Chapter 3, Replication, offers an in-depth look at the data replication architecture used in Cassandra, with a focus on the relationship between consistency levels and replication factor.
Chapter 4, Data Centers, provides you with a thorough understanding of Cassandra’s robust data center replication capabilities, including deployment on EC2 and building separate clusters for analysis using Hadoop or Spark.
Chapter 5, Scaling Out, is a discussion of the tools, processes, and general guidance needed to properly increase the size of your cluster.

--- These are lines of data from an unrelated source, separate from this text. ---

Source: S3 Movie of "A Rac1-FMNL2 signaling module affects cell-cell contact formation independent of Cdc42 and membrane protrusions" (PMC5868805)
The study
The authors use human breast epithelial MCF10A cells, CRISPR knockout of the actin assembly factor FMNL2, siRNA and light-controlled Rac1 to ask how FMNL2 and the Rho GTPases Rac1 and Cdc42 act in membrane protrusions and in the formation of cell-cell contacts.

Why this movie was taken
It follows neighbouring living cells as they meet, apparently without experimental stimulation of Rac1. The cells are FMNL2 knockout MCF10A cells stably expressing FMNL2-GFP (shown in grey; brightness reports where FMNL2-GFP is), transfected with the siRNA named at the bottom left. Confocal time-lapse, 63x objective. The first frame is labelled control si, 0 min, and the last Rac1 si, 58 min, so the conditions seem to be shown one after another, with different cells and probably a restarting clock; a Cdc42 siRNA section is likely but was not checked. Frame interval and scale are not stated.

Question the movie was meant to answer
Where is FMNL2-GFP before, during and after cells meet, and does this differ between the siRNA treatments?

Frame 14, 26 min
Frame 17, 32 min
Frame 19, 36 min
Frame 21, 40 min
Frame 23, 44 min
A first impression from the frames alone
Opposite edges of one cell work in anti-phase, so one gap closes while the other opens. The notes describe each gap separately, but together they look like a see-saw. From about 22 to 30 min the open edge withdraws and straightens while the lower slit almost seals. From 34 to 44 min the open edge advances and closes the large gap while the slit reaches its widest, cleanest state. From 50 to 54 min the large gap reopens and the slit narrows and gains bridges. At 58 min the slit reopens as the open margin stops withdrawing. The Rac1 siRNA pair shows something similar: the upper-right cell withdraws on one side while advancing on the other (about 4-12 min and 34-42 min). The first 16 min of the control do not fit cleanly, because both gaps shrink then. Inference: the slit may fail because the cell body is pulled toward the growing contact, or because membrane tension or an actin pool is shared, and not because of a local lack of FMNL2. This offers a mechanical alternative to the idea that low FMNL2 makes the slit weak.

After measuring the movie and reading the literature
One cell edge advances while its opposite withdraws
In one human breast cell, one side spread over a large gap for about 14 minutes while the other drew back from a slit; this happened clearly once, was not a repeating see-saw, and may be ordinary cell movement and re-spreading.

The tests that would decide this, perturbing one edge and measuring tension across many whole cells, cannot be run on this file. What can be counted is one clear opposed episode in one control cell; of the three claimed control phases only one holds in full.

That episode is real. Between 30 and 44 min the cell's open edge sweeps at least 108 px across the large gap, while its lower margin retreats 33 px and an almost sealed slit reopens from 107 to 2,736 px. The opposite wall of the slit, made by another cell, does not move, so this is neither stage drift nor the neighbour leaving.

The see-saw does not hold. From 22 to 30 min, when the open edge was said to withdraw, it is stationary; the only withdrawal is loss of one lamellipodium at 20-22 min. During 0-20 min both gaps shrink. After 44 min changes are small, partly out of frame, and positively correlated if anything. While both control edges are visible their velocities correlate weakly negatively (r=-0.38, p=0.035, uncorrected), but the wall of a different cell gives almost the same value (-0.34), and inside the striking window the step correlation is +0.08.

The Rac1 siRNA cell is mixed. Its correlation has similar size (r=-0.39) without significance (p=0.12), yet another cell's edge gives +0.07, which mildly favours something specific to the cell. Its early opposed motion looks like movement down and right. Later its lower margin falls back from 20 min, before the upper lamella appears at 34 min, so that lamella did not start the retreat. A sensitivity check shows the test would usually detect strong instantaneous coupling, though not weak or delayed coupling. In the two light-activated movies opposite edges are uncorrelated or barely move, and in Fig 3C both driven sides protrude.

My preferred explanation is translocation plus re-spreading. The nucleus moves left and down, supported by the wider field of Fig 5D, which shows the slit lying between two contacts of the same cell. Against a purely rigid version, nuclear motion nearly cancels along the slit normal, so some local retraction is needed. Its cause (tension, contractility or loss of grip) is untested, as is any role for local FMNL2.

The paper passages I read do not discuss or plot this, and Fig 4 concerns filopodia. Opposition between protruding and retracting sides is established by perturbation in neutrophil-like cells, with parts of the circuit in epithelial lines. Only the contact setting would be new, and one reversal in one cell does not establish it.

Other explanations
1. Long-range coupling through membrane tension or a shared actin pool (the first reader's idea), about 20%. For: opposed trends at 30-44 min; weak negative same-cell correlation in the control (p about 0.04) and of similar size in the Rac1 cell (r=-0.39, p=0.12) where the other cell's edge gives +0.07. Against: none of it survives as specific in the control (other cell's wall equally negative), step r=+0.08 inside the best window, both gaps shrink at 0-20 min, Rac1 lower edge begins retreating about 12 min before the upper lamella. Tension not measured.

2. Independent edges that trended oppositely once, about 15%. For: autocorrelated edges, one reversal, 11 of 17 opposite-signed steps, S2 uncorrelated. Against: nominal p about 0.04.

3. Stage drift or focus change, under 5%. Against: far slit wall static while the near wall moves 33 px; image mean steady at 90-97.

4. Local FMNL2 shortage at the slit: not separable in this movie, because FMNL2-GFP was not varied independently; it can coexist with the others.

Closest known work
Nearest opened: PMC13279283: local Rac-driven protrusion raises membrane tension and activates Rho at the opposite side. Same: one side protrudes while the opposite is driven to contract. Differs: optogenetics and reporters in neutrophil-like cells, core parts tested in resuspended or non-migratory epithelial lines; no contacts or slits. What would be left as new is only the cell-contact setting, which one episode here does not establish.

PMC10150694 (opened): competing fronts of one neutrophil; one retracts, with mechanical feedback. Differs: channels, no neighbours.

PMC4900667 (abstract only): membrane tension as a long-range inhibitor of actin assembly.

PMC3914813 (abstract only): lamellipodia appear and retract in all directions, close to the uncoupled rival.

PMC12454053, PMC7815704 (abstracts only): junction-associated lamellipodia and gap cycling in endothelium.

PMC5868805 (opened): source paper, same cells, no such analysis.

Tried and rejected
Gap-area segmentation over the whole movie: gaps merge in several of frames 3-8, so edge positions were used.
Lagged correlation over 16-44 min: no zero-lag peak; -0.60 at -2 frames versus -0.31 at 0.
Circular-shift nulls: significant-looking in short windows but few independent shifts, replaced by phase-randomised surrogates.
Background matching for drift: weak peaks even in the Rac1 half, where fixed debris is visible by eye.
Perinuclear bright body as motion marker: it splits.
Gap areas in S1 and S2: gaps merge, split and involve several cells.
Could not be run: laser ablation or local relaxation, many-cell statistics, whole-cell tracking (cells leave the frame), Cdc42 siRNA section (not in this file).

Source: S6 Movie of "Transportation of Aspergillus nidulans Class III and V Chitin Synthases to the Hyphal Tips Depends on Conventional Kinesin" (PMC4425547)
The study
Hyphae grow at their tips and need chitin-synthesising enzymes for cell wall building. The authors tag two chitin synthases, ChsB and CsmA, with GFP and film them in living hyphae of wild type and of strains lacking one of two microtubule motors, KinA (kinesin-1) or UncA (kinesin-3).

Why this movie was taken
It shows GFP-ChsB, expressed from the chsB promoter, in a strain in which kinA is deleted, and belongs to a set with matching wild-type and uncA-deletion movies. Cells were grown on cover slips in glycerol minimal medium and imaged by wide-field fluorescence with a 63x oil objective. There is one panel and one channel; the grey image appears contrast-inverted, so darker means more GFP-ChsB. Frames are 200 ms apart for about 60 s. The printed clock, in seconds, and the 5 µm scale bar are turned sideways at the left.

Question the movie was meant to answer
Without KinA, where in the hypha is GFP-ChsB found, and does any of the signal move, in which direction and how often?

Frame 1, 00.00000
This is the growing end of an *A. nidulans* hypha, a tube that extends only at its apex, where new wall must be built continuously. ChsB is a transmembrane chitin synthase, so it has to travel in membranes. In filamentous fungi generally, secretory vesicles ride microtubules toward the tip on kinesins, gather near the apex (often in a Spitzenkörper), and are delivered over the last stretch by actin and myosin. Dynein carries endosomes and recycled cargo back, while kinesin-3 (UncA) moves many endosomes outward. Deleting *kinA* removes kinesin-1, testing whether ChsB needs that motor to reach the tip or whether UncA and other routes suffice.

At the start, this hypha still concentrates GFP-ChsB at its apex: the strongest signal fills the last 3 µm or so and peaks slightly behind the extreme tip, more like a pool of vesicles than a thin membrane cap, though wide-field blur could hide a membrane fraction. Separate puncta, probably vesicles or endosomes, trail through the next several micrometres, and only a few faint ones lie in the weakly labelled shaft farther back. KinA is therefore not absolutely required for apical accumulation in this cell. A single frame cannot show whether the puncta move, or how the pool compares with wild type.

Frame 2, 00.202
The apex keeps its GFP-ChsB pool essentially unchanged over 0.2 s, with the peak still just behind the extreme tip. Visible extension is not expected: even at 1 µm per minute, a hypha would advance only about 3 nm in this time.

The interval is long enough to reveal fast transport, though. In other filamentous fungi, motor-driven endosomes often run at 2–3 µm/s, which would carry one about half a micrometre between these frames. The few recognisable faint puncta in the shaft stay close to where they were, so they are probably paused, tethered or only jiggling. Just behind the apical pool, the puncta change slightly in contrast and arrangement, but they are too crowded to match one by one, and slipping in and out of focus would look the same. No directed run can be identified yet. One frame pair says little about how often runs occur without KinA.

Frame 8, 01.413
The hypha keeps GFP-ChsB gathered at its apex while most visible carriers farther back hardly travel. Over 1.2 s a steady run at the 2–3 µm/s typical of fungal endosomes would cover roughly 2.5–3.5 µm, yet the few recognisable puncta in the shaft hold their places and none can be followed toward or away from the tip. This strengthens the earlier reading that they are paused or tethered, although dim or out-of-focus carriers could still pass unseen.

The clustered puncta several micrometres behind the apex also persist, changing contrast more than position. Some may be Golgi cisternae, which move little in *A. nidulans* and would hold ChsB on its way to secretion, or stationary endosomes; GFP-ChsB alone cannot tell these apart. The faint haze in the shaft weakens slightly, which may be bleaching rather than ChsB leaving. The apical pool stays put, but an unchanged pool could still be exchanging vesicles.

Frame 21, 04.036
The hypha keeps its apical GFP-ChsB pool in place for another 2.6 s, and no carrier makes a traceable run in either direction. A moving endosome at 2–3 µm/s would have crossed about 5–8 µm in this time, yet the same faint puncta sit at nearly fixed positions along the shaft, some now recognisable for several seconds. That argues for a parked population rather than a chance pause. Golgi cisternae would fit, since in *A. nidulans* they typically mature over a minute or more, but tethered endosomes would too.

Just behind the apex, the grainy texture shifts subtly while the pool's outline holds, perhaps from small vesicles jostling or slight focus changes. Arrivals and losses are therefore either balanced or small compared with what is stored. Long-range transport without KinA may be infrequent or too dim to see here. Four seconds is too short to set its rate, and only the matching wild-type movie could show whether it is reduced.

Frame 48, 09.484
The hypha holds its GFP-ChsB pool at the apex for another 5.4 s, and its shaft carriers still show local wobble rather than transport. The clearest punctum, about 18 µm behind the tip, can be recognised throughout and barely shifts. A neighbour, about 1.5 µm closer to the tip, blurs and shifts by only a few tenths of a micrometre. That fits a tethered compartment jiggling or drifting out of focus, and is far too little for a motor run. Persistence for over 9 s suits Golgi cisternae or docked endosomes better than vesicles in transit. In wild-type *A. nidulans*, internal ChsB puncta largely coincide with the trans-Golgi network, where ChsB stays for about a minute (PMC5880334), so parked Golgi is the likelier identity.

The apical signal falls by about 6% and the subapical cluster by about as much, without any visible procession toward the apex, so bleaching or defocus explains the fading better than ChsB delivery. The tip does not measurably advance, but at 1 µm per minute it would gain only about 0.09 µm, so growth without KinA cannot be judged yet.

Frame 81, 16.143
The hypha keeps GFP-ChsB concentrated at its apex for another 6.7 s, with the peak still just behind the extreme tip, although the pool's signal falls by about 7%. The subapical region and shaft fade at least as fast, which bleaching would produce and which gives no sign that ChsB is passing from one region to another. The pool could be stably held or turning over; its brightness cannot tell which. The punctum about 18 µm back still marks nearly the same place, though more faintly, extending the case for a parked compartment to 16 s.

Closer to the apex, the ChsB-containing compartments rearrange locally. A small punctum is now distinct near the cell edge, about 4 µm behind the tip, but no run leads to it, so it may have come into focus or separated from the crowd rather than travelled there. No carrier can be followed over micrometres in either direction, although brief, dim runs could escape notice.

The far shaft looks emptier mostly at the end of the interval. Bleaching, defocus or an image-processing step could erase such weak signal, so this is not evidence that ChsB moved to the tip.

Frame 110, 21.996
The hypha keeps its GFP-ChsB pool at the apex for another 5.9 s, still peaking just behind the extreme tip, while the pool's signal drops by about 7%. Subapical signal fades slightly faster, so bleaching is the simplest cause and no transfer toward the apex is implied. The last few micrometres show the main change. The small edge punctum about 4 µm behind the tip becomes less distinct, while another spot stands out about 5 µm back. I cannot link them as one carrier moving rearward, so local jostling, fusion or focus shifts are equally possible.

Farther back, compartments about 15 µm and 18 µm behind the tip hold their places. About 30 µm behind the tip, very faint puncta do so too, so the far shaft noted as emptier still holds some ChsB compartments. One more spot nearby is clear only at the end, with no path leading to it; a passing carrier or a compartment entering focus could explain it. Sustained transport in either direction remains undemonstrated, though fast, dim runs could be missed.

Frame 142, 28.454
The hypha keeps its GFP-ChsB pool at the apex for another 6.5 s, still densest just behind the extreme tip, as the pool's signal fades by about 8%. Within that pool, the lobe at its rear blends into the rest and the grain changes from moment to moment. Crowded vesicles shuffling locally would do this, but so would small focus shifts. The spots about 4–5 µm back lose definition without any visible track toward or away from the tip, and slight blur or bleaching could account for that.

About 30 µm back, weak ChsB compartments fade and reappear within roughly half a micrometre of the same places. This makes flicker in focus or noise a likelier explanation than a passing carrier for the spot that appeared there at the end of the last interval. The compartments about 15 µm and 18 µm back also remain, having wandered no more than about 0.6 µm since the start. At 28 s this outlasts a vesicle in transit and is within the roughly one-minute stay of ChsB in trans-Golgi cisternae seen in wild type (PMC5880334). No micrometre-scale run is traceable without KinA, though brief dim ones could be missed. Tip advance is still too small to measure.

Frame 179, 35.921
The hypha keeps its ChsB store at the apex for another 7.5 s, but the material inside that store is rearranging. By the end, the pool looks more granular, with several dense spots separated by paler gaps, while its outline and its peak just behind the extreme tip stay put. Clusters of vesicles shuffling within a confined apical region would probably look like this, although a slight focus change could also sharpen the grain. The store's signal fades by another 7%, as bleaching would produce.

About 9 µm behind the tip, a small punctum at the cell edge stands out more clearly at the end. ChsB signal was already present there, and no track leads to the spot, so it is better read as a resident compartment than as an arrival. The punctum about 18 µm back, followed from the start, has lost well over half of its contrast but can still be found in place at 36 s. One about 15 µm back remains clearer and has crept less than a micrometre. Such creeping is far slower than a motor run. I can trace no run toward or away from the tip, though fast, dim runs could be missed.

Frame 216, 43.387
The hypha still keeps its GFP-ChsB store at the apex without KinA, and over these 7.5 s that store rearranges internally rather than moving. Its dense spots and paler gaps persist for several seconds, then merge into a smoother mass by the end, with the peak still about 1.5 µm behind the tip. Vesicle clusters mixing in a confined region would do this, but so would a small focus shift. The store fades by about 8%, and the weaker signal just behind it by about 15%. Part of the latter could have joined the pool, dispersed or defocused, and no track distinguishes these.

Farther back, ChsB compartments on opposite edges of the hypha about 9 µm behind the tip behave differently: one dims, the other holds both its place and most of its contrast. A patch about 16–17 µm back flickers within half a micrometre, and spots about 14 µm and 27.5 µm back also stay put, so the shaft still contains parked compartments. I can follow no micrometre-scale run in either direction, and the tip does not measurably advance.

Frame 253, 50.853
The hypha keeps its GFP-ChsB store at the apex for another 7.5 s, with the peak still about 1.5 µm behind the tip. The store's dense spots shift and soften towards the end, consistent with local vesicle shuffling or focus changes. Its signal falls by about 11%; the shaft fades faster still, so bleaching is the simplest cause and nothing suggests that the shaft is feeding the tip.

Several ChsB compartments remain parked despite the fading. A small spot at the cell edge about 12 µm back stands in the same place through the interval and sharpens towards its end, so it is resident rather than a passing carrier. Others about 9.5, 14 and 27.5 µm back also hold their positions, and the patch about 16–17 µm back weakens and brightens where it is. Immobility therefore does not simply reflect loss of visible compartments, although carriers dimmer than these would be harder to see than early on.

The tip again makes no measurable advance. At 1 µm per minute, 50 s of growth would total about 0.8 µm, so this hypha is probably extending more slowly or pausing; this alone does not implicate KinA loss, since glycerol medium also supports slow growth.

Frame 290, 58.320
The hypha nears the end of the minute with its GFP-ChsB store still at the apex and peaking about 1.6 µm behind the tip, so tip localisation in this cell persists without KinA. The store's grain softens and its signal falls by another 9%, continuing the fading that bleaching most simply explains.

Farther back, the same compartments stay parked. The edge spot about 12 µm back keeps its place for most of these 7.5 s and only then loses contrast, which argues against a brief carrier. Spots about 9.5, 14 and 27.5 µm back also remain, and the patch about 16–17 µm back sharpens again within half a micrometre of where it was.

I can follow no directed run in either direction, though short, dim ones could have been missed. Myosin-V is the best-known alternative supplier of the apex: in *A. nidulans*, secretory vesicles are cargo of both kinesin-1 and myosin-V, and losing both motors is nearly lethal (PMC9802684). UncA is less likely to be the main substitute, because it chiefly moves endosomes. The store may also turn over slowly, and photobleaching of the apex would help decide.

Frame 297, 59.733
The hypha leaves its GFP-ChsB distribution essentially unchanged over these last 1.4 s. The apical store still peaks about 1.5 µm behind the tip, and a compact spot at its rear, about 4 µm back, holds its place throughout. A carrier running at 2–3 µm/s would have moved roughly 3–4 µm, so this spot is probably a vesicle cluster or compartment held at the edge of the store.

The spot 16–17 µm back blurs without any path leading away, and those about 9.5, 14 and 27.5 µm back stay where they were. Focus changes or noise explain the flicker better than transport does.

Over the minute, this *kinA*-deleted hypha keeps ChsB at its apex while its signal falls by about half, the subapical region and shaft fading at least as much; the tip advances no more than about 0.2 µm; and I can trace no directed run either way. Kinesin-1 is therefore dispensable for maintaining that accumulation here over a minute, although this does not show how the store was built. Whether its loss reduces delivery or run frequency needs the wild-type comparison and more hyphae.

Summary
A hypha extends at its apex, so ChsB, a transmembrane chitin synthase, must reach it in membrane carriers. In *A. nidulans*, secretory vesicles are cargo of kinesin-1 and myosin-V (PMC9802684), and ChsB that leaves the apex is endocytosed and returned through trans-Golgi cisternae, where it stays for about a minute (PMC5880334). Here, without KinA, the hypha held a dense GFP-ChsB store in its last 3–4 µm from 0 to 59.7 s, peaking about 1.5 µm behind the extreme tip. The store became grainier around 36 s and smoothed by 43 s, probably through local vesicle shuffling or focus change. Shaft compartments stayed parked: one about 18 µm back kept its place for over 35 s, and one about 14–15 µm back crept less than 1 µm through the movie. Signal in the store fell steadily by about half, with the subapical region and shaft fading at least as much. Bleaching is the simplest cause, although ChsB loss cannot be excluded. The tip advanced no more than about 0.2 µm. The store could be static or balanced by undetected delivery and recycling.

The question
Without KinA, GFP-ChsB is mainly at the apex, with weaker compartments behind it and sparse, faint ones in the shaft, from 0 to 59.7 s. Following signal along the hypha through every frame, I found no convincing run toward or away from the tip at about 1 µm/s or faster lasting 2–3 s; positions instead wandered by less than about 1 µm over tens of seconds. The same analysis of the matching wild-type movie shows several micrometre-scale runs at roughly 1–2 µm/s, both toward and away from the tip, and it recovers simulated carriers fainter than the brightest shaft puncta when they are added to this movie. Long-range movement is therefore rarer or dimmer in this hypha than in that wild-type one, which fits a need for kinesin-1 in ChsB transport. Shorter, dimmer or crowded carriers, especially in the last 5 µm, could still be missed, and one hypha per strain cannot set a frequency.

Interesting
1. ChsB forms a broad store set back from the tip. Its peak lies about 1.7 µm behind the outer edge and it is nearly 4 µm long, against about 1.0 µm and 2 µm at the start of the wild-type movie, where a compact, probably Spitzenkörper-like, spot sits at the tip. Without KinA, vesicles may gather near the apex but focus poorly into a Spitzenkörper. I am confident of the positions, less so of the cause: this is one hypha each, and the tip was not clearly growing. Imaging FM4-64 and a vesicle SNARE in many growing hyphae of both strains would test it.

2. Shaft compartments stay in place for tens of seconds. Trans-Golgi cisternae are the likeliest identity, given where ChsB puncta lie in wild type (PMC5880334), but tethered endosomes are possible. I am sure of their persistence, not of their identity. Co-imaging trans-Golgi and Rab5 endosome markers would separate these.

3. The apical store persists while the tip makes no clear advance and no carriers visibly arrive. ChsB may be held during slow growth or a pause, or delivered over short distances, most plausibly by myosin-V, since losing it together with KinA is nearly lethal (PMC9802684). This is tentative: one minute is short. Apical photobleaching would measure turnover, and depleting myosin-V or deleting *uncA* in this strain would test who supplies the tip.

Chapter 6, High Availability Features in the Native Java Client, covers the new native Java driver and its availability-related features. We’ll discuss node discovery, cluster-aware load balancing, automatic failover, and other important concepts.
Chapter 7, Modeling for Availability, discusses the important concepts readers need to understand when modeling highly available data in Cassandra. CQL, keys, wide rows, and denormalization are among the topics that will be covered.
Chapter 8, Anti-Patterns, complements the data modeling chapter by presenting a set of common anti-patterns that proliferate among inexperienced Cassandra developers. Some patterns include queues, joins, high delete volumes, and high-cardinality secondary indexes, among others.
Chapter 9, Failing Gracefully, helps you understand how to deal with the various failure cases, as failure in a large distributed system is inevitable. We’ll examine a number of possible failure scenarios, how to detect them, and how to resolve them.